The number of Hong Kong homeowners in negative equity quadrupled to nearly 11,000 in the last quarter of 2008 as the financial crisis took its toll on property prices. And analysts expect the figure to double this year as property prices fall by a widely expected 10 to 15 percent. Residential mortgage loans in negative equity increased to 10,949 at the end of December from 2,568 at the end of September 2008, according to the Hong Kong Monetary Authority.
What is negative equity: it means the amount you would still be owing after you sell the property and pay off your mortgage. For example, if you bought a house for 600,000 and you borrowed 500,000, which meant that you paid 100,000 as downpayment. Now the house is only worth 450,000 hence your negative equity would be 500,000 - 450,000 = 50,000. Negative equity is 50,000 but in actuality you have already lost 100,000 (downpayment) + 50,000 = 150,000 (not including the many monthly payments may have already made on the property).

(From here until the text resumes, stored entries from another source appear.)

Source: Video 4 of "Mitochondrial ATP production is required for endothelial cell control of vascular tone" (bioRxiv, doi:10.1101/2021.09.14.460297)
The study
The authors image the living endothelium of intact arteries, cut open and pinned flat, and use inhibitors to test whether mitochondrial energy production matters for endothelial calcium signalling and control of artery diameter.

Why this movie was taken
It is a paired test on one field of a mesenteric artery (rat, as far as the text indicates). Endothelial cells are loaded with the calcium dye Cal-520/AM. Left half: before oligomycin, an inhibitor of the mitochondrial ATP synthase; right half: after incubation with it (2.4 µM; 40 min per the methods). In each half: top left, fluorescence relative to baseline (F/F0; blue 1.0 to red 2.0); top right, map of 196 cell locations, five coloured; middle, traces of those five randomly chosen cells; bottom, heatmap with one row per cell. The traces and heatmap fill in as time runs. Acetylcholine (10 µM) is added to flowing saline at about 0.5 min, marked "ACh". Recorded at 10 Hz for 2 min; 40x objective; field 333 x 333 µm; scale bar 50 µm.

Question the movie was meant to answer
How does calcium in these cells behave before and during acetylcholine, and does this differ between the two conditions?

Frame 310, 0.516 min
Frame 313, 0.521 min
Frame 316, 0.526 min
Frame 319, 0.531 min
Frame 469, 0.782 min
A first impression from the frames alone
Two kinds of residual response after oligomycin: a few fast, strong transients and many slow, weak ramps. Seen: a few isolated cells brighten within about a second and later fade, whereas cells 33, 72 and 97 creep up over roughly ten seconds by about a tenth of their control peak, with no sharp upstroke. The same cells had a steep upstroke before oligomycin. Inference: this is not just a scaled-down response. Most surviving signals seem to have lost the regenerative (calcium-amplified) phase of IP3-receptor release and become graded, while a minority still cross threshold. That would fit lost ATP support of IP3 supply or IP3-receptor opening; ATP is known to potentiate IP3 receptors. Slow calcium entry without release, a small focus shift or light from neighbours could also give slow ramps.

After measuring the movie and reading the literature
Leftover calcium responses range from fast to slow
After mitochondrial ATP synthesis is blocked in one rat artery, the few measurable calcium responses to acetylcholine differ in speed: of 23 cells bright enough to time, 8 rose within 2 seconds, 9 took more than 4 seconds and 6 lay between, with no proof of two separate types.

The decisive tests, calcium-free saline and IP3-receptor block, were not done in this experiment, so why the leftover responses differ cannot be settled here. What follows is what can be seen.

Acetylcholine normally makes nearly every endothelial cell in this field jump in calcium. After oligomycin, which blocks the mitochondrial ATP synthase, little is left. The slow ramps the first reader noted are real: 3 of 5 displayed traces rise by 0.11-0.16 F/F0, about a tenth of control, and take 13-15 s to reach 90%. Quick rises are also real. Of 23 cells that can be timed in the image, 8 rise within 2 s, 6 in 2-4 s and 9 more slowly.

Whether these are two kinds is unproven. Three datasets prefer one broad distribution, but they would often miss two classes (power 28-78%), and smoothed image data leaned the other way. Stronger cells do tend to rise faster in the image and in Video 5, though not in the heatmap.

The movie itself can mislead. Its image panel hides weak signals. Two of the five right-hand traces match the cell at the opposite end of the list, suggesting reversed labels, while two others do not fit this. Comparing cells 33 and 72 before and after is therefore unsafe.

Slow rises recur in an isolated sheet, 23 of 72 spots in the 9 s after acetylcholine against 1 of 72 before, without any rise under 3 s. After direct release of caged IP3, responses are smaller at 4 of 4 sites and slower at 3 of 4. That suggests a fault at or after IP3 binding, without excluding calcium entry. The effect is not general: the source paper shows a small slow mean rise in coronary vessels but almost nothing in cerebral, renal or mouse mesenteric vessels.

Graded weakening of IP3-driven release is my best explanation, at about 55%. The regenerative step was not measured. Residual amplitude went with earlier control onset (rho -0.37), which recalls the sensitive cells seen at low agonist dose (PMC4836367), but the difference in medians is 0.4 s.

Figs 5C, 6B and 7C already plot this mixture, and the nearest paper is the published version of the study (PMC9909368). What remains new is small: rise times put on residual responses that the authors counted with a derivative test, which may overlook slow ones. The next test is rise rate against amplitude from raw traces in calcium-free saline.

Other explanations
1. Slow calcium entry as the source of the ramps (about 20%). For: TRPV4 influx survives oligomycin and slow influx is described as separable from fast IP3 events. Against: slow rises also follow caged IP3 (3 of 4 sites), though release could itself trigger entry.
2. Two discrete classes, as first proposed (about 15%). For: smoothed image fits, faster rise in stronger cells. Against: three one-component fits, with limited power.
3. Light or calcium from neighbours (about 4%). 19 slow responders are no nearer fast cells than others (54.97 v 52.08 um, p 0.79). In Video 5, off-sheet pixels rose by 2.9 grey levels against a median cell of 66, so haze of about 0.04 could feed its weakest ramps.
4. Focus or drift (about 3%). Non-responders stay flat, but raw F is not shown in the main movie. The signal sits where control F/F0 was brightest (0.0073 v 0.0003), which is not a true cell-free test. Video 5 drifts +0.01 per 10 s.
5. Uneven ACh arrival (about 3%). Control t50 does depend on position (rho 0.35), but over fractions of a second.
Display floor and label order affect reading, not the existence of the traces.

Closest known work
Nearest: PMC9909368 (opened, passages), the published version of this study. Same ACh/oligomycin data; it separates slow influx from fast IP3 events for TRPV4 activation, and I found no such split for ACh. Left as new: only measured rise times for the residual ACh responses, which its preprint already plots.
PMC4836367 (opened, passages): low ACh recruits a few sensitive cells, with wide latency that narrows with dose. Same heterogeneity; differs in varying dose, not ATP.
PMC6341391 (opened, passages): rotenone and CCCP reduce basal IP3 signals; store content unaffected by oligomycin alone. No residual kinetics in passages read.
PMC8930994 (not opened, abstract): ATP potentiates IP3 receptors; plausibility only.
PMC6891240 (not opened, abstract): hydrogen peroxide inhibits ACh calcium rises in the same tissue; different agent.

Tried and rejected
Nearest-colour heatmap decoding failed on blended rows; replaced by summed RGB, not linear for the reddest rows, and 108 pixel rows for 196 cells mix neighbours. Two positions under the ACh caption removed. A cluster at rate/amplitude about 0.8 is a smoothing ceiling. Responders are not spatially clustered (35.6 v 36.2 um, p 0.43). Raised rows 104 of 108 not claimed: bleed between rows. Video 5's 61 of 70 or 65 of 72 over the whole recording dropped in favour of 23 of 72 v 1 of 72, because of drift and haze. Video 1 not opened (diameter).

HKMA chief executive Joseph Yam Chi-kwong said the increase was anticipated and that it will continue. "But I don't expect the situation will be as bad as in 1998 to 2003. Property prices are tending to remain stable at a certain level," he said.

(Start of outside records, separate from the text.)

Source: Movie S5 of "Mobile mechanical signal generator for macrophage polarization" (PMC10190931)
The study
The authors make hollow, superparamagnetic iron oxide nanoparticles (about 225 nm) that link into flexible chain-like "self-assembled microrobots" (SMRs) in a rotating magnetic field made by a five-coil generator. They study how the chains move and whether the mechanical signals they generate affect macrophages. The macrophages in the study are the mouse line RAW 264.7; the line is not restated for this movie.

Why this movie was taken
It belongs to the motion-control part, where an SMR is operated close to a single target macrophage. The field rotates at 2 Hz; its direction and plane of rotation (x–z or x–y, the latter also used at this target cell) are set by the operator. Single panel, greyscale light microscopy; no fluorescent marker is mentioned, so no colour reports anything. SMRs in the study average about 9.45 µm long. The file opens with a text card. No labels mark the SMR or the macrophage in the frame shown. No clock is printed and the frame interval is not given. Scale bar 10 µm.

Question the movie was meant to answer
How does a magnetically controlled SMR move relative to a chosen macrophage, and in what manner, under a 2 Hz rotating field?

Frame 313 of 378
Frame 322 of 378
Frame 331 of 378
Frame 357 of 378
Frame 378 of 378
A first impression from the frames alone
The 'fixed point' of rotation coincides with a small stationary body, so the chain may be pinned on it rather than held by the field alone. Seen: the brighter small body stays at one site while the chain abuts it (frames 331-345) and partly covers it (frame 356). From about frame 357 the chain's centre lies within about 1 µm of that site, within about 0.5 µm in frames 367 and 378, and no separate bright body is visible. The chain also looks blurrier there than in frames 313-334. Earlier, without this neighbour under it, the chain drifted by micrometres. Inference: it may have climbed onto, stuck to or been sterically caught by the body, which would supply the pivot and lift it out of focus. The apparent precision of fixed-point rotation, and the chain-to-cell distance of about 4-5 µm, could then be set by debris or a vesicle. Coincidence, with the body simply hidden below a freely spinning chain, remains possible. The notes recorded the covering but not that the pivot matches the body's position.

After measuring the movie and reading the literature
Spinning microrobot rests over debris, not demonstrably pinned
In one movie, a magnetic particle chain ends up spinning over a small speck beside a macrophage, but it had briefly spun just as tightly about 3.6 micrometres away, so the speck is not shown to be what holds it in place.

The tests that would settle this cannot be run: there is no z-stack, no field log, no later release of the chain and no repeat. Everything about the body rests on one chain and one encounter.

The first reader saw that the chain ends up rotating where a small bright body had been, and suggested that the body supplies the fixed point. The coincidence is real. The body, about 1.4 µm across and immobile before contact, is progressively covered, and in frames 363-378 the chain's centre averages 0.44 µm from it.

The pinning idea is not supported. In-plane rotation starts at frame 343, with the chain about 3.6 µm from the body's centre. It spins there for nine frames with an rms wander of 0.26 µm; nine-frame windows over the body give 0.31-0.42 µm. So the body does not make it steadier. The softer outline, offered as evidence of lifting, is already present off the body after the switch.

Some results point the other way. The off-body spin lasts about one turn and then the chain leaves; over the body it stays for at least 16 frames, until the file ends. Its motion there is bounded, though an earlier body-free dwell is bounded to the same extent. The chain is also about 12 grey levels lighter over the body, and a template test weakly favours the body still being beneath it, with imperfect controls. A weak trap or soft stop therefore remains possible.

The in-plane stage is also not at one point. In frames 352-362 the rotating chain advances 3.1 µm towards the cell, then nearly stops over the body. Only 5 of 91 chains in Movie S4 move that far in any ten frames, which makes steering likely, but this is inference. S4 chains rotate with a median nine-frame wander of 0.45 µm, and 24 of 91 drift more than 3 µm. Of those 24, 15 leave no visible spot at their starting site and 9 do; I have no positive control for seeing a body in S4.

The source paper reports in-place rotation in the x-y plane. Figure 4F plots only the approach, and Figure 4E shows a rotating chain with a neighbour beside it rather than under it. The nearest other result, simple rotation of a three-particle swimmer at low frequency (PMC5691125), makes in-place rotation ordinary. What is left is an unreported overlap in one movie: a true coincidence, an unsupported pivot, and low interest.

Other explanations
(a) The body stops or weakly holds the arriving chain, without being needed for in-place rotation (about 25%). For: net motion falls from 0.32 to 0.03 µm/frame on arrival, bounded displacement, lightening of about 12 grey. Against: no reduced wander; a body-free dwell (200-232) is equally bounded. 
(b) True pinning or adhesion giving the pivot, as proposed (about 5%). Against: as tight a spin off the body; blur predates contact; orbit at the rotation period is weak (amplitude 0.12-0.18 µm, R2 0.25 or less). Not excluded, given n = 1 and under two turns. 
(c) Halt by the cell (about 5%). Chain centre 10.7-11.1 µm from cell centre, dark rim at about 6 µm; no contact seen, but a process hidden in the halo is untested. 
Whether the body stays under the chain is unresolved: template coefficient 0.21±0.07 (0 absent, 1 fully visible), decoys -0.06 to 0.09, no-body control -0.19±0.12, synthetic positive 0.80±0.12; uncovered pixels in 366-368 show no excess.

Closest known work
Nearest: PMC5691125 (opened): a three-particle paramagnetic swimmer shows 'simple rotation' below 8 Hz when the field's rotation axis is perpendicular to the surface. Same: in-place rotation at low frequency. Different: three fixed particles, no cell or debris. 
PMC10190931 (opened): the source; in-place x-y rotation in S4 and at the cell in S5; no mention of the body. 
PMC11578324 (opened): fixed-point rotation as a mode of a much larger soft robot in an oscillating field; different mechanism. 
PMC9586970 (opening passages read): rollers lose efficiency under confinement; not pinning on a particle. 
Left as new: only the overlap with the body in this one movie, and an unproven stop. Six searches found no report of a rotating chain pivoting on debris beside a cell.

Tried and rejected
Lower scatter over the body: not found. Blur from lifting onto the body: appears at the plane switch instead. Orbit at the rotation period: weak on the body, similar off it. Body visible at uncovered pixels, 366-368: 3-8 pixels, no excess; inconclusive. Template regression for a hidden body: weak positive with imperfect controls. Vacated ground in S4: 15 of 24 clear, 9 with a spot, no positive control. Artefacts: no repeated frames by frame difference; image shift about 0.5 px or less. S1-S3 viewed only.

While the developments are to be expected, what is more important is to see the negative equity figure as a benchmark as a severity of the recession. We must remember that Hong Kong saw a peak of 105,697 negative equity cases in June 2003 amid the SARS outbreak. So 11,000 is still very acceptable. But the the flip side is that the number in negative equity will rise exponentially and very swiftly if property prices were to slide in greater quantum for the next 6 months. Possibly another 10% slide in price would bring the negative equity figures close to the 2003 SARS level.
Pan Asian Mortgage Advisory economist Alvin Ho predicts the number of negative-equity homeowners will increase to more than 20,000 this year if property prices continue to decline. Real estate prices in the secondary market dropped 20 percent to an average of HK$3,410 per square foot in the fourth quarter from last year's peak of HK$4,251 psf, according to Midland Realty. The HKMA said the aggregate value of mortgages in negative equity rose 313 percent to HK$24.8 billion in the fourth quarter from the previous quarter. The unsecured portion of these loans rose to HK$2.7 billion. The loan-to- value ratio of the loans increased to 112 percent from 107 percent. The three-month delinquency ratio of negative equity mortgages fell to 0.05 percent from 0.08 percent.

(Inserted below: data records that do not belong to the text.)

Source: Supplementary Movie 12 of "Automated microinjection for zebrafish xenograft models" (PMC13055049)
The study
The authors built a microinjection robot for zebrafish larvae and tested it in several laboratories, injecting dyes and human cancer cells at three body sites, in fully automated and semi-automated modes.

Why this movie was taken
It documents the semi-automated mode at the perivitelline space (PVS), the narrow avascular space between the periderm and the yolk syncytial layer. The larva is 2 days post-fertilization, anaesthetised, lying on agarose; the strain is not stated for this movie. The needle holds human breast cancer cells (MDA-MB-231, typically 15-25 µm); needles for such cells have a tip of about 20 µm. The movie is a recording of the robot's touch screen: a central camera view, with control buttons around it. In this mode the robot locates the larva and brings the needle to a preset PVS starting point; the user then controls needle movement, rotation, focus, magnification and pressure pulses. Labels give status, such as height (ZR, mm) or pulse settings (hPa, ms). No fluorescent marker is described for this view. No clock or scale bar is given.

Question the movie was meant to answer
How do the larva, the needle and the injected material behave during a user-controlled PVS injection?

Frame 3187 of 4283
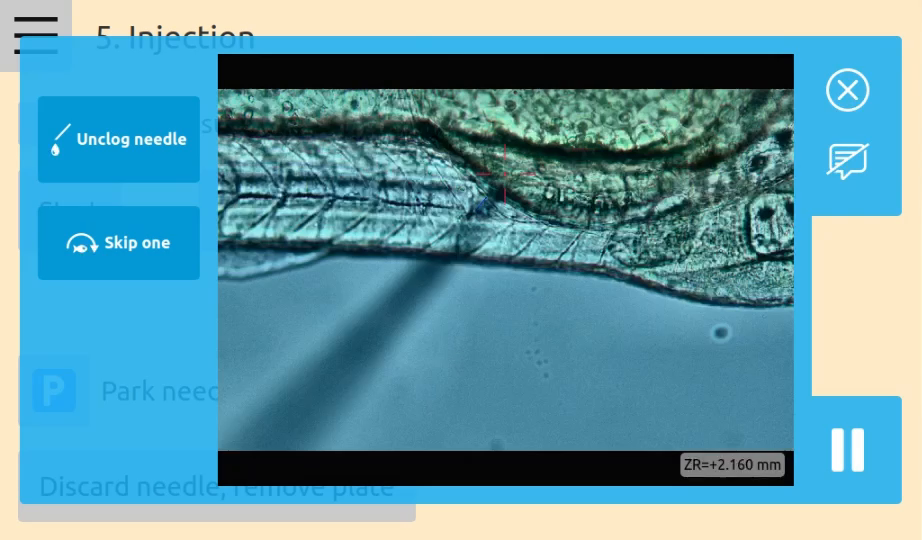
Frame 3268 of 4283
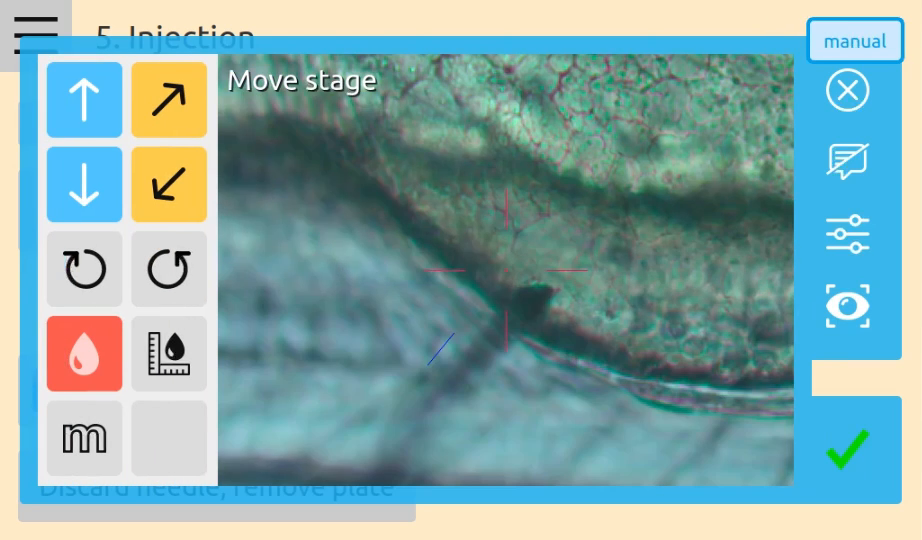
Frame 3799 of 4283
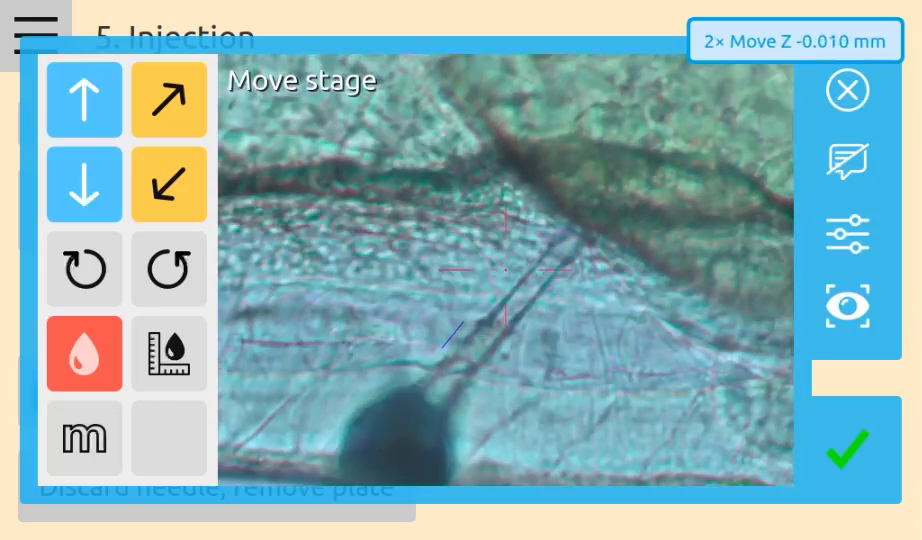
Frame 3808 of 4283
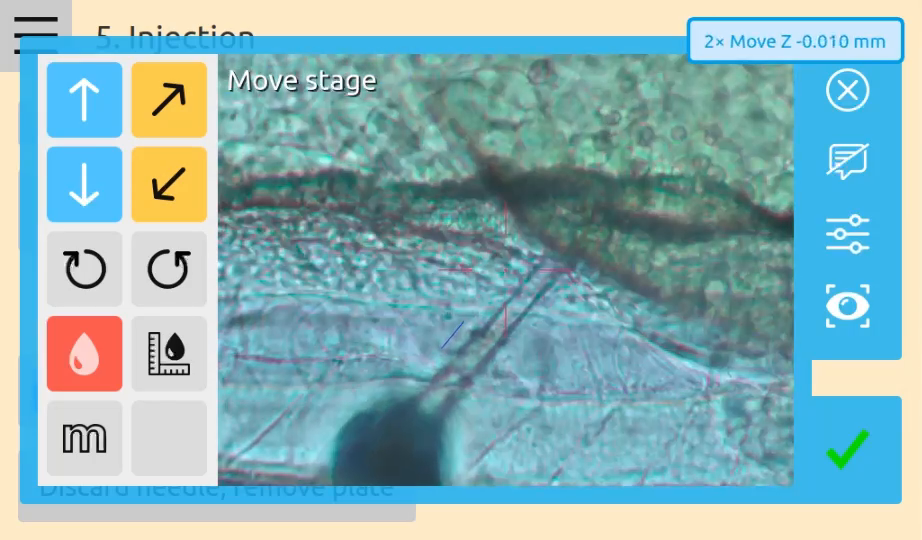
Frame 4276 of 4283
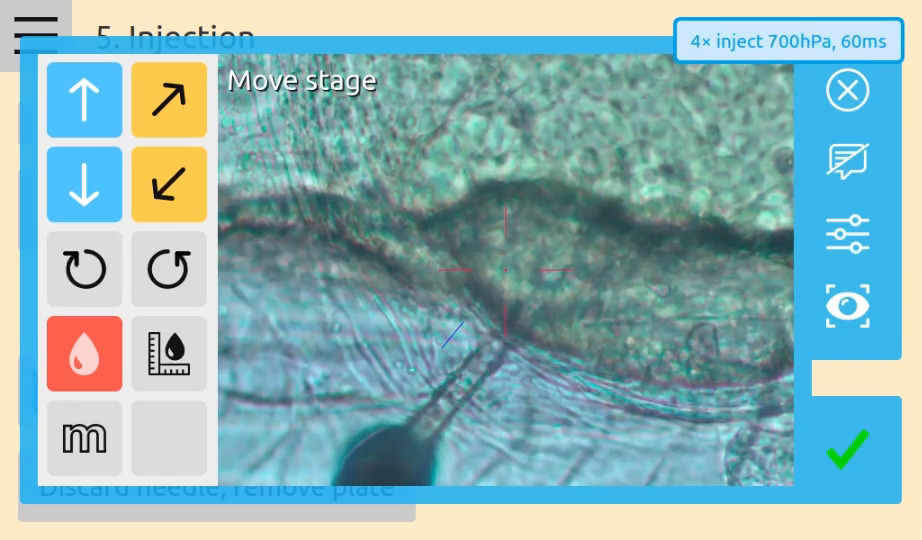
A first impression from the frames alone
Closely spaced skin wrinkles appear after probable puncture, when the needle is backed off. Frames: at 3909 lines near the tip are sparse. By 4031, after upward steps, many fine, nearly parallel lines cross the trunk and continue over the yolk on the tailward side. They stay through 4153 and 4276 while pulses are given. This is after the recoil read as puncture, when loading lines should relax. Established knowledge: a thin, stiffer sheet on a softer base wrinkles along the tension direction when compressed across it. Inference: periderm (perhaps with basal epidermis) grips the glass and is tented as the shaft is raised. That grip could also seal the hole during injection. The wrinkle spacing might give a label-free reading of skin stiffness and tension in a living larva. The skin layer involved is not resolved.

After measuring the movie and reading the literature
Skin folds near needle, confounded by focus
In one larva, fine skin lines beside an injection needle grow clearer as the needle is backed off, but similar lines were there before puncture and refocusing alone can bring them out, so they do not show that the skin grips the glass.

The reader saw fine lines fan over trunk and yolk of the third larva once the needle was backed off, and read them as skin gripping the glass and being tented. The decisive test, changing focus and needle load separately, is not in this movie and could not be run.

The lines are real in this one larva, and they do strengthen after puncture. On the yolk, energy in their orientation rises from 1.8 to 3.2 between frames 3849 and 4033, with the off-axis value flat. On the trunk the ratio of line to off-axis energy rises from 1.1 to about 2.5 in a patch that follows the tissue, and to 1.89 in a fixed patch. The puncture is also sound: the tissue jumps back 8.7 to 23 pixels with no needle command between 3801 and 3809.

But the lines do not first appear on withdrawal. Similar trunk lines lie on the same side before puncture, at 3289 to 3425, with ratios of 2.26 to 2.43. In absolute energy most of those frames are weaker than later ones, so I claim presence, not equal strength. For the yolk the comparison is impossible, because that patch was partly out of view.

Focus is a strong confound. In 4 of 4 places where the operator changed focus with no height step shown, the ratio rose, for instance from 1.26 to 2.33. All four changes went the same way, and the last two brought back only weak lines. The paper puts the top camera in the head that is lowered, so an upward step probably lifts the focal plane; for the manual buttons this is inference.

Focus may not be everything. The lines weaken at successive refocusings during loading, which fits flattening. Some shortening, about 5 pixels, also accompanies withdrawal, against about 15 at the recoil. That leaves tenting possible.

It does not repeat well. Growth on withdrawal was seen in 1 of 4 larvae with a read withdrawal: not in larva 2, nor in two Movie 11 larvae at another focal plane. Lines before puncture were seen in 2 of 4 larvae, one of them by eye only.

I favour surface folds revealed by focus and perhaps by low load, about 50%; focus alone about 25%; tenting about 13%. Sealing and stiffness are untested. The passages and the two figures I opened do not mention the lines. The nearest paper opened, PMC5666232, describes wrinkles around a point load on a synthetic sheet, so little is new here.

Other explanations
1. Focus alone, folds unchanged, about 25%. For: F changes. Against: lines weaken at successive refocusings; yolk lines rise in one orientation.
2. Skin grips the glass and is tented on raising (the reader's account), about 13%. For: growth over upward steps in both ROIs on both tissues (tracked trunk 1.1 to 2.5); about 5 px shortening. Against: similar trunk lines precede puncture; Z also shifts focus; no tent or collar resolved; 1 of 4 withdrawals. Not excluded.
3. Muscle fibres, myosepta or fin-fold rays, about 5%. Against: lines cross trunk and yolk and change direction with needle state; myosepta are seen separately.
4. Sharpening or video compression, about 4%. Overall energy does drop at some steps (3449, 3881, 4017), so single-frame values are unsafe; the lines persist for more than 200 frames.
5. Stretch by the bolus, about 3%. Against: yolk energy 3.2 at both 4033 and 4177 across several pulses.

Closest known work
Nearest opened: PMC5666232 (keyword passages): indenting a floating elastic sheet draws material inward and gives radial wrinkles. Same: wrinkles around a point load on a thin sheet. Differs: synthetic sheet, loading rather than withdrawal.
PMC13055049 (source, opened by keyword): skin retraction at puncture and needle back-off; no wrinkles.
PMC7109029, PMC5741764 (openings only): film-on-soft-base wrinkling under compression. PMC12510664 (opening only): automated pericardial injection.
What is left as new is only that such lines are visible in larval skin beside a needle, in 1 larva measured and 1 by eye. Searches 32-35 and 38-40 returned no such report; they cover titles and abstracts only.

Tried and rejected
Stepwise growth as proof of tenting: rejected, as F changes give comparable changes. My own first claim that trunk ratios before puncture exceed all later ones: withdrawn, true only in the fixed ROI. My claim that larva 1 shows nothing after backing off: withdrawn, its upward steps were not read. Spacing as stiffness: rejected, unstable and uncalibrated. Yolk comparison before puncture: rejected, partly out of view. Movie 11 as negative control: weak, other focal plane. A check failed and was rerun (18). A finer measurement of F changes and of Movie 7 could not run (call limit), so Movie 7 rests on eye only.

Meanwhile, Yam said companies in Hong Kong have more than HK$100 billion in syndicated loans that are due to expire this year. The HKMA will take appropriate action and "the government should keep an open mind" to help financing, he said. "Foreign banks based in Europe and America may have to handle their own problems at headquarters by deleveraging. Their foreign business will then be affected." However, Chinese University associate finance professor Raymond So Wai-man warned that the government will come "under great pressure if it helps companies refinance debt."
Yam said there is a risk that protectionism could spread from trade to finance. As an example, countries are no longer buying US Treasury bonds. The HKMA intends to cancel its temporary provision of additional funds to banks at the end of March but will review the facility at that time to decide if it needs to be extended.
Amidst all the planning and forecasting, HK should remember that its monetary policy, property price and hence stock market are tied to their currency peg. The USD has been injected with a huge array of new "fundamentals" over the last 6 months - HKMA should really reconsider the HK dolar peg because the "integrity, outlook and volatility of the USD" going forward will be more like a horror movie. You cannot have your currency tied to highly risky, highly indefensible monetary expansionary policies somewhere else... the USD by virtue of their actions over the last 6 months have basically sentenced the dollar to a long drawn out period of weakness and losing stature as a reserve currency.